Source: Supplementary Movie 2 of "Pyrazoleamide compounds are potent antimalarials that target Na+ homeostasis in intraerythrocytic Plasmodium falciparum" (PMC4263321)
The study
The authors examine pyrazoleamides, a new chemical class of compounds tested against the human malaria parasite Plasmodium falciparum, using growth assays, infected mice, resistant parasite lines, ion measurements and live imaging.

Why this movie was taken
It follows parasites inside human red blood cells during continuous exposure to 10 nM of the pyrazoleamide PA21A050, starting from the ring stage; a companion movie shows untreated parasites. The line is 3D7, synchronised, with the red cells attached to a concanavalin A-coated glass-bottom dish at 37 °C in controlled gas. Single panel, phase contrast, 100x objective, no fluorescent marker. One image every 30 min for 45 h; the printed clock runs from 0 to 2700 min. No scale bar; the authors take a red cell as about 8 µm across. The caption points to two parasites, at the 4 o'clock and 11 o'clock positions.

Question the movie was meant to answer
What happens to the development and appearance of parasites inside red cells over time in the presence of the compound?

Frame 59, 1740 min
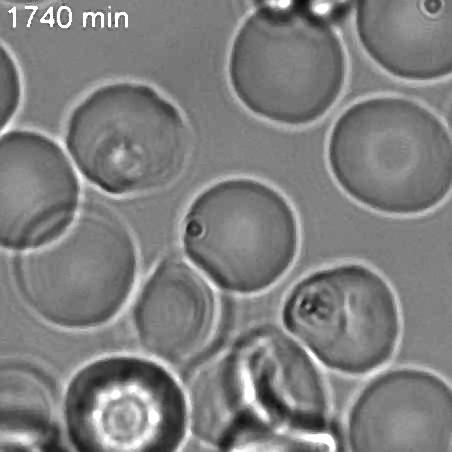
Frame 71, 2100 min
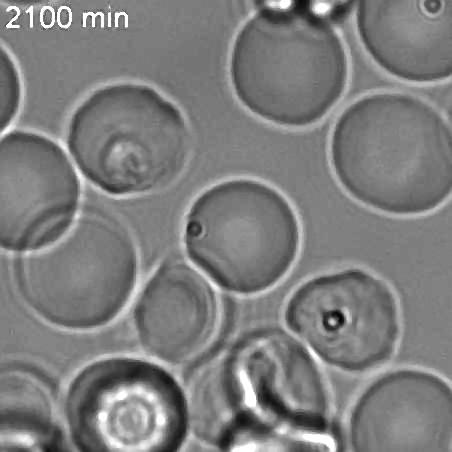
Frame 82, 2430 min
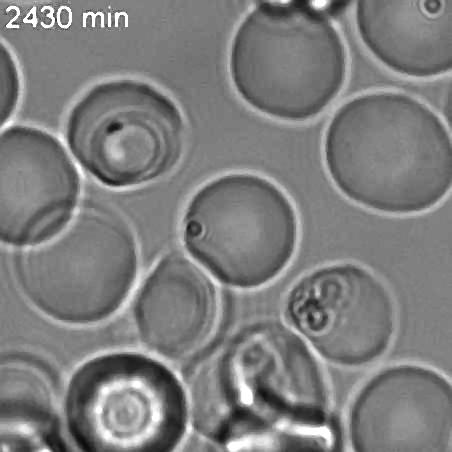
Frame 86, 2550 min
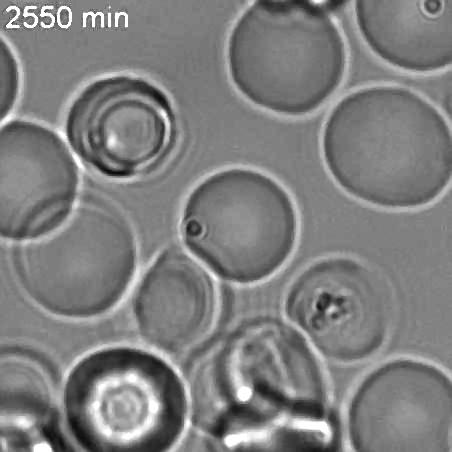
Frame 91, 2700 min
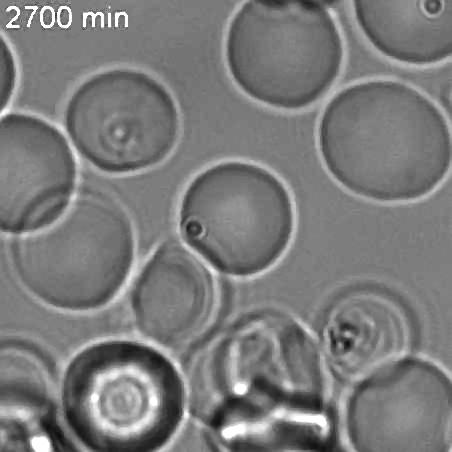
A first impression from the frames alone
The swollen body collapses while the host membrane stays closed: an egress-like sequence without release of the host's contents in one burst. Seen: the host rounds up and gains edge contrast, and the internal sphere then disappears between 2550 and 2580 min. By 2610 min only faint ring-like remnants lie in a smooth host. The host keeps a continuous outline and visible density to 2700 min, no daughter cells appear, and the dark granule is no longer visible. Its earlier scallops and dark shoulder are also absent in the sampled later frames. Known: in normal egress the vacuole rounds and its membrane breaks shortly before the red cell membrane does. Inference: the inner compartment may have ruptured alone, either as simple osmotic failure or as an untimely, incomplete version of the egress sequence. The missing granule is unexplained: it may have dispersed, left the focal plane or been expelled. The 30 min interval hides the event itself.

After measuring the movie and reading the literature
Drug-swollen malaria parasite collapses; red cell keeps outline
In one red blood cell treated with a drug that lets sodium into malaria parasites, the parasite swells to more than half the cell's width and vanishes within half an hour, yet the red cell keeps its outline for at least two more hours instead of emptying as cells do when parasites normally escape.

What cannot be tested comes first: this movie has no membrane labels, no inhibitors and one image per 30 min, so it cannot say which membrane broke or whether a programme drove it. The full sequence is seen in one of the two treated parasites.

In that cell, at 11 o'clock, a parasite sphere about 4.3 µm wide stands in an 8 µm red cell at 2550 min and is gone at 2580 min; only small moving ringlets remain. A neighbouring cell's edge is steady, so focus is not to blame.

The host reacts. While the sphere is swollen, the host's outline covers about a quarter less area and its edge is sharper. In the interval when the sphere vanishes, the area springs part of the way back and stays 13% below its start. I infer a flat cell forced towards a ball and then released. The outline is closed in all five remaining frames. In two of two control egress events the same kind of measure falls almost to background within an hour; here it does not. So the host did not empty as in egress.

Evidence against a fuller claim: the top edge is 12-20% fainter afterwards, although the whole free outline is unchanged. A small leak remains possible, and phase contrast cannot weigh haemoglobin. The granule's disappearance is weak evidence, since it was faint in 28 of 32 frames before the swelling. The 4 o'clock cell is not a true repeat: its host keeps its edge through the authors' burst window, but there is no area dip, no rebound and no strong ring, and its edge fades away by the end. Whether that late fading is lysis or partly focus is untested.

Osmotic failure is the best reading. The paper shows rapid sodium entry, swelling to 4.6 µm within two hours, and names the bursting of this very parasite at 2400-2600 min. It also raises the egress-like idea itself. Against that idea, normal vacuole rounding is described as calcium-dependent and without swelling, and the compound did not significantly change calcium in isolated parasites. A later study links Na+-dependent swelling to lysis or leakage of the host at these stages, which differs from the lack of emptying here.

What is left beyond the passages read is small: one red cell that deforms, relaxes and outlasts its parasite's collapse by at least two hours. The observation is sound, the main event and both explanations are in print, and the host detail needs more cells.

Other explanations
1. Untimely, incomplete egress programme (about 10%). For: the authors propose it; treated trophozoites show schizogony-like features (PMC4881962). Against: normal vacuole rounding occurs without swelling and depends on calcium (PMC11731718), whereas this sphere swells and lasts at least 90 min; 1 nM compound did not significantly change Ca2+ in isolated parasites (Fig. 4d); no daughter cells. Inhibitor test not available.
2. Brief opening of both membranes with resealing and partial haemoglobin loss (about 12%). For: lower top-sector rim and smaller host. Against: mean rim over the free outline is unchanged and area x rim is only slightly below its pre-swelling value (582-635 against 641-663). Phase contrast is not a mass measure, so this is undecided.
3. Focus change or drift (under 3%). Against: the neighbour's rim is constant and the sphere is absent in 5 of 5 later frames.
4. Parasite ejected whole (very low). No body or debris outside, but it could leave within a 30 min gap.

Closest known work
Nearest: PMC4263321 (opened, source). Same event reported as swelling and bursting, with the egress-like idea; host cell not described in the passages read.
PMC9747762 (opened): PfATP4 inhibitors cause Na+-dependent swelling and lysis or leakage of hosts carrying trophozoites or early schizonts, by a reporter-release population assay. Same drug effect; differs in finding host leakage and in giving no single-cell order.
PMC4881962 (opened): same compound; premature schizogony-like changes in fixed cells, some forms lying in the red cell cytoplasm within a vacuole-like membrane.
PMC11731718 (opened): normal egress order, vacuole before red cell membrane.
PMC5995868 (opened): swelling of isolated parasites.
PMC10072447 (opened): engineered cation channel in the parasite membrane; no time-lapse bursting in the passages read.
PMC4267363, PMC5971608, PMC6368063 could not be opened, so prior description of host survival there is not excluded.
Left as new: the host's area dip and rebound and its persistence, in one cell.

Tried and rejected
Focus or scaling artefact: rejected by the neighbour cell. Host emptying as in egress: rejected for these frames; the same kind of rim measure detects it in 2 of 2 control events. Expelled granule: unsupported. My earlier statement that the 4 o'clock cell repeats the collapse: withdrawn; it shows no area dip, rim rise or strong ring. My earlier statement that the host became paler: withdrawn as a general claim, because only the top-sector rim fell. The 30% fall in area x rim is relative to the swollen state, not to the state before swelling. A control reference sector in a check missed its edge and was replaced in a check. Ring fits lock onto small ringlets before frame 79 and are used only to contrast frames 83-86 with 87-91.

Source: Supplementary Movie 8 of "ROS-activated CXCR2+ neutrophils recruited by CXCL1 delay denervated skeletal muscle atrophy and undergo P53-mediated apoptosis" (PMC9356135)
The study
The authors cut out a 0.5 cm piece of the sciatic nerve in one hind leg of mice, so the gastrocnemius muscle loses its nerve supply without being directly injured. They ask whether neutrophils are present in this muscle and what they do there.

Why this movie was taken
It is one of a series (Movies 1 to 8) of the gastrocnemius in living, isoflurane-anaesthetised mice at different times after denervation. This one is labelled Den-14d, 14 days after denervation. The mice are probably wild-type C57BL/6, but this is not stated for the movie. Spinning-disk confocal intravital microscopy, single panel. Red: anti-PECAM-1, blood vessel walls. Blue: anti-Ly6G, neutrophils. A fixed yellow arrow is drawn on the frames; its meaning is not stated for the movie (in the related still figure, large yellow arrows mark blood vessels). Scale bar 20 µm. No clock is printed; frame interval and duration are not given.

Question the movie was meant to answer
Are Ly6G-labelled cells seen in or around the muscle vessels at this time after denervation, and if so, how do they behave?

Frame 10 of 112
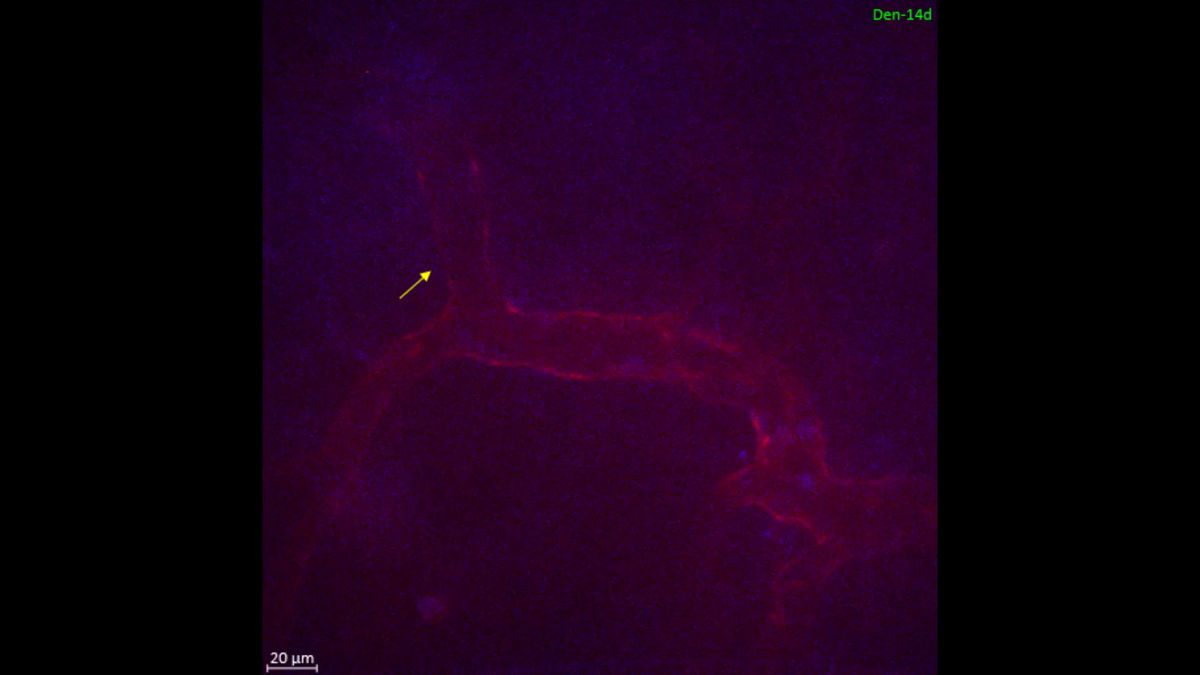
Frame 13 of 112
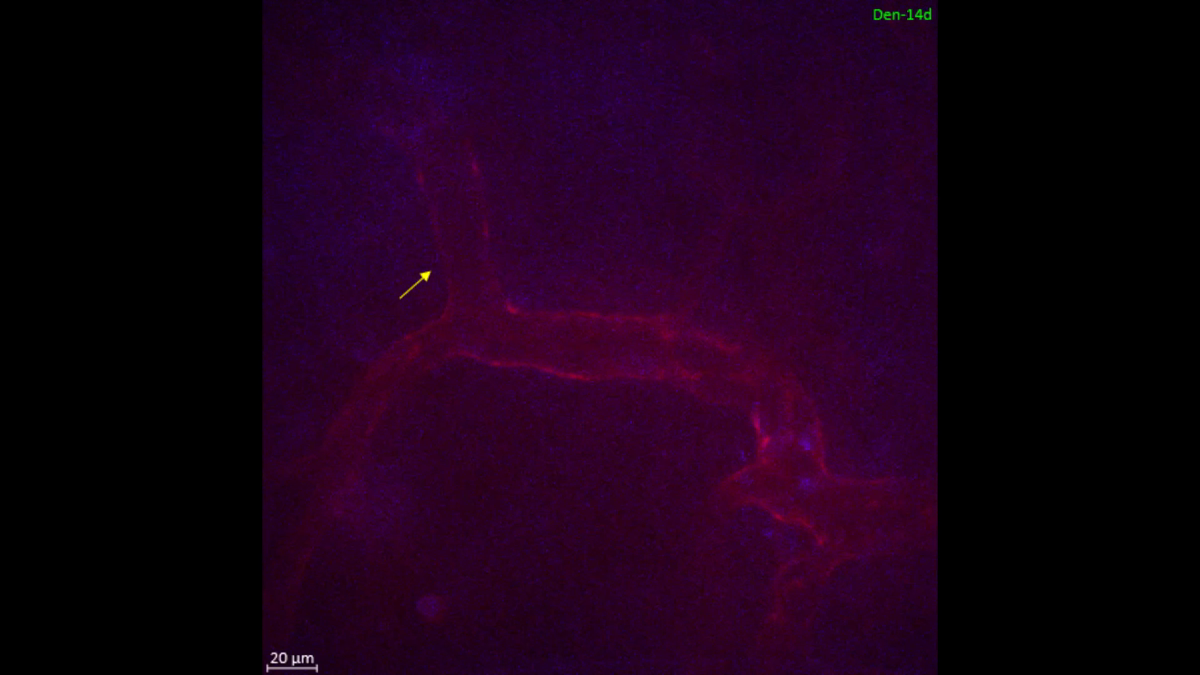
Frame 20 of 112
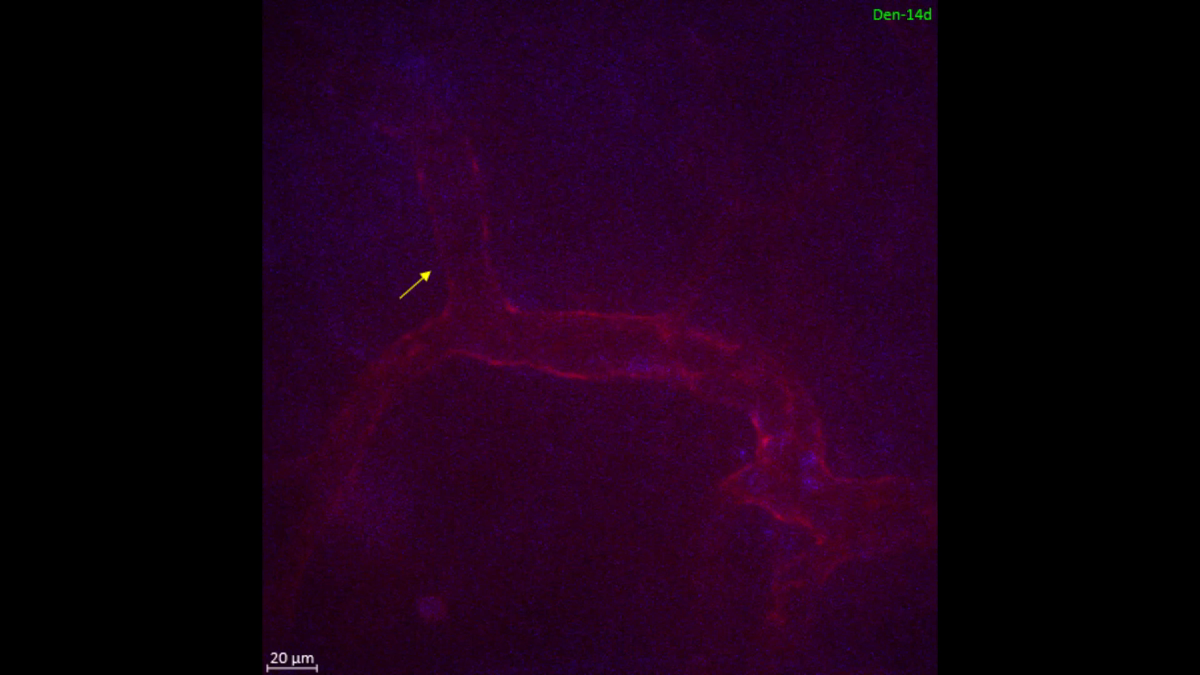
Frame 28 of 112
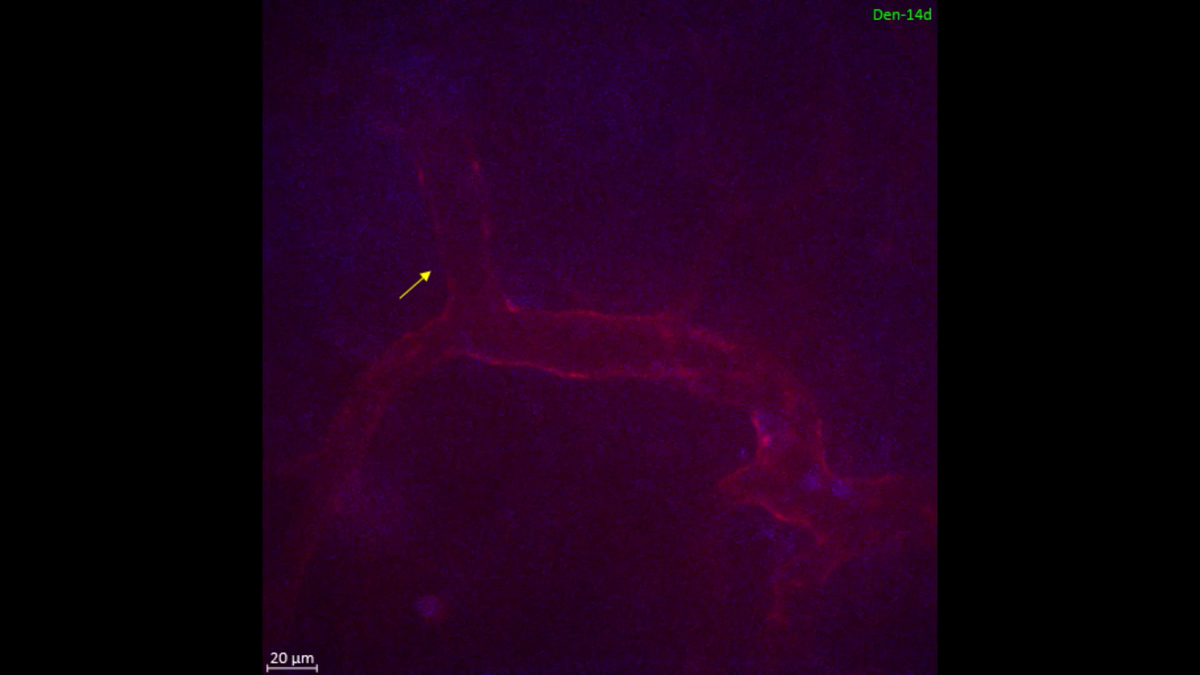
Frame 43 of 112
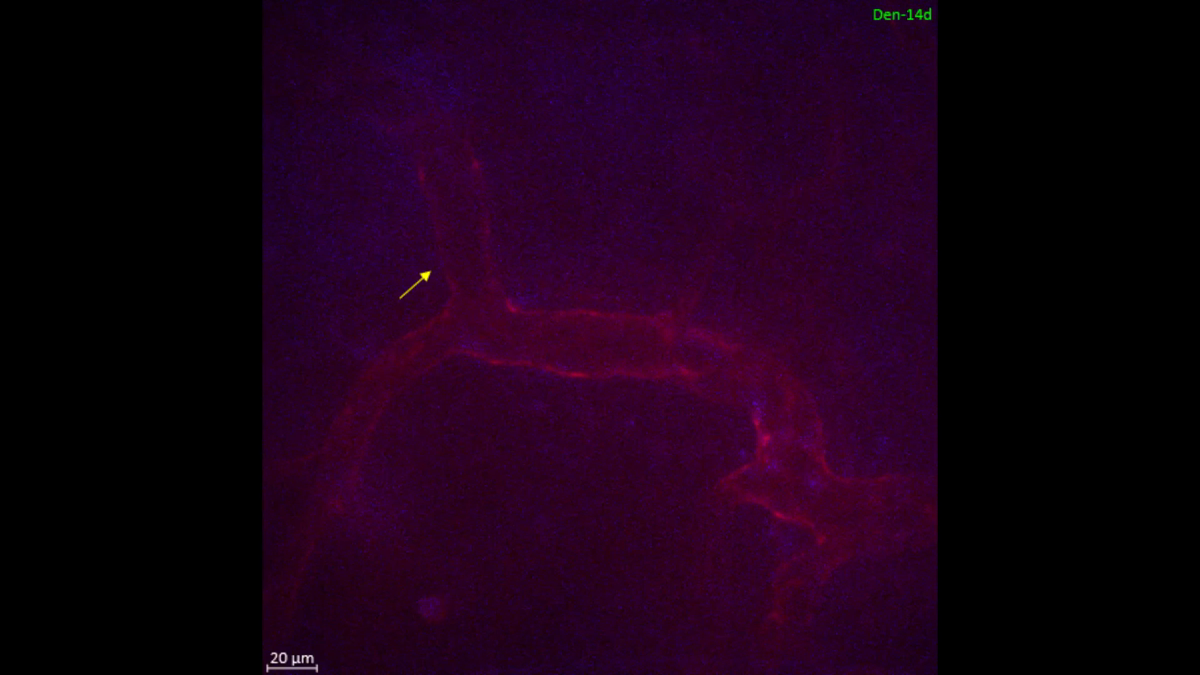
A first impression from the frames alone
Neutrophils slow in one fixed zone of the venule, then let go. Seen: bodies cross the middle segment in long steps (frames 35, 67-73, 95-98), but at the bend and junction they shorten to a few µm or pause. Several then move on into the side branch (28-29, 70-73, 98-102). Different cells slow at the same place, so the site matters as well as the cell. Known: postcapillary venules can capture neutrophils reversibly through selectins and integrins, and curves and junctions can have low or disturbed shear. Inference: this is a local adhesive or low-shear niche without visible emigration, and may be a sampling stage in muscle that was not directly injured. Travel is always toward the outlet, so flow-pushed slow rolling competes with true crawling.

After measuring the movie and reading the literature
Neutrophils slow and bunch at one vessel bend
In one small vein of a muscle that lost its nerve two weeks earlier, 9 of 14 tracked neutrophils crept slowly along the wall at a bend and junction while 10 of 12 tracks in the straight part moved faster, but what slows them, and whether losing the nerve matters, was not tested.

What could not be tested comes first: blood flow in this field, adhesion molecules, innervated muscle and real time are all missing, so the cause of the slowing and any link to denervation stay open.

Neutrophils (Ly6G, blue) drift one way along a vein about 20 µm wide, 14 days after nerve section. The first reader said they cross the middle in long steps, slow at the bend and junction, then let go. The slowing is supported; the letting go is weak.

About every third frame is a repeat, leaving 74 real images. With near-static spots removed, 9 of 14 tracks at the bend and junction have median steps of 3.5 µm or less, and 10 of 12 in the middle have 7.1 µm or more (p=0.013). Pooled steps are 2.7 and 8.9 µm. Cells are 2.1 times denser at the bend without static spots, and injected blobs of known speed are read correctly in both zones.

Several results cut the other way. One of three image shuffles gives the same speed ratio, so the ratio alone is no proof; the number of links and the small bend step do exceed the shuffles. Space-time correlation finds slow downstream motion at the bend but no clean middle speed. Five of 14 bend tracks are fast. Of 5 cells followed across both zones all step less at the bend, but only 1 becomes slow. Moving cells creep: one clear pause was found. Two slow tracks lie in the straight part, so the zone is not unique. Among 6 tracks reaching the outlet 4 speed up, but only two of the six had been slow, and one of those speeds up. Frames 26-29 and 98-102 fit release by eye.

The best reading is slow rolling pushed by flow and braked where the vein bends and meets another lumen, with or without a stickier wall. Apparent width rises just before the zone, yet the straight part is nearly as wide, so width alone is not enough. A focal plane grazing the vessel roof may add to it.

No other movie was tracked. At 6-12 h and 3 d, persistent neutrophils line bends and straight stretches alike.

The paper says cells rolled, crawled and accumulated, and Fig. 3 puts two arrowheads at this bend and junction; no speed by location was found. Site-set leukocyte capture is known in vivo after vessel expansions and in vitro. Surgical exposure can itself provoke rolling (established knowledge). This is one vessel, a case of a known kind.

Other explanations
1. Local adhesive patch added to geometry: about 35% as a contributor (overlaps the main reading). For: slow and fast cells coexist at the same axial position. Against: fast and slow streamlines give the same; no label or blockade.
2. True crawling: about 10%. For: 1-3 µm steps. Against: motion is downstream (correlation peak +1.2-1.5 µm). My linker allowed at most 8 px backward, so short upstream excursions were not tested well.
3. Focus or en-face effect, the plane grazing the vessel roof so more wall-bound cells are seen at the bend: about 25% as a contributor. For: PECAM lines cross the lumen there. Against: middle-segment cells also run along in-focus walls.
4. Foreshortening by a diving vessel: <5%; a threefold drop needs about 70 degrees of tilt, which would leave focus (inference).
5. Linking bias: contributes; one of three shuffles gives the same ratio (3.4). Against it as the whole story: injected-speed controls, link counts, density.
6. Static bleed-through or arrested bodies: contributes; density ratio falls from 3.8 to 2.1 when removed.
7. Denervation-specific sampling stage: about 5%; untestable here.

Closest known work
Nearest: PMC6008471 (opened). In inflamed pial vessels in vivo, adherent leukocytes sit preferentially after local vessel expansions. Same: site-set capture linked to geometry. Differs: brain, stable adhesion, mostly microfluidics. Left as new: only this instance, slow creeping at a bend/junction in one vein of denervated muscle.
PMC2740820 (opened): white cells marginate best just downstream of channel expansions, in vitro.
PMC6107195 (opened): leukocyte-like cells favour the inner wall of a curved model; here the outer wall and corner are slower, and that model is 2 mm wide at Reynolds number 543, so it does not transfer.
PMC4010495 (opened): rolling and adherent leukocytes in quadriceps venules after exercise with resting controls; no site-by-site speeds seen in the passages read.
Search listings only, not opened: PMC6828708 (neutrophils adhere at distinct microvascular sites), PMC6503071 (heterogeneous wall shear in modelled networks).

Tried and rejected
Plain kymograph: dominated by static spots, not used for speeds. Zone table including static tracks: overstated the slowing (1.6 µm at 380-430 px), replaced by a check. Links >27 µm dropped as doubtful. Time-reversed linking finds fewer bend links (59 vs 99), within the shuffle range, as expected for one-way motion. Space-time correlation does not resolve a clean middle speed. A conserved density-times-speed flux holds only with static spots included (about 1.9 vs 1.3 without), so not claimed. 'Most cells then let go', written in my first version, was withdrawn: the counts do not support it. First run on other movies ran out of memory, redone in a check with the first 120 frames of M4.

━━━━

## Task objective
Pick every line from the listing holding the string "falciparum", and copy it.

## Task result
Source: Supplementary Movie 2 of "Pyrazoleamide compounds are potent antimalarials that target Na+ homeostasis in intraerythrocytic Plasmodium falciparum" (PMC4263321)
The authors examine pyrazoleamides, a new chemical class of compounds tested against the human malaria parasite Plasmodium falciparum, using growth assays, infected mice, resistant parasite lines, ion measurements and live imaging.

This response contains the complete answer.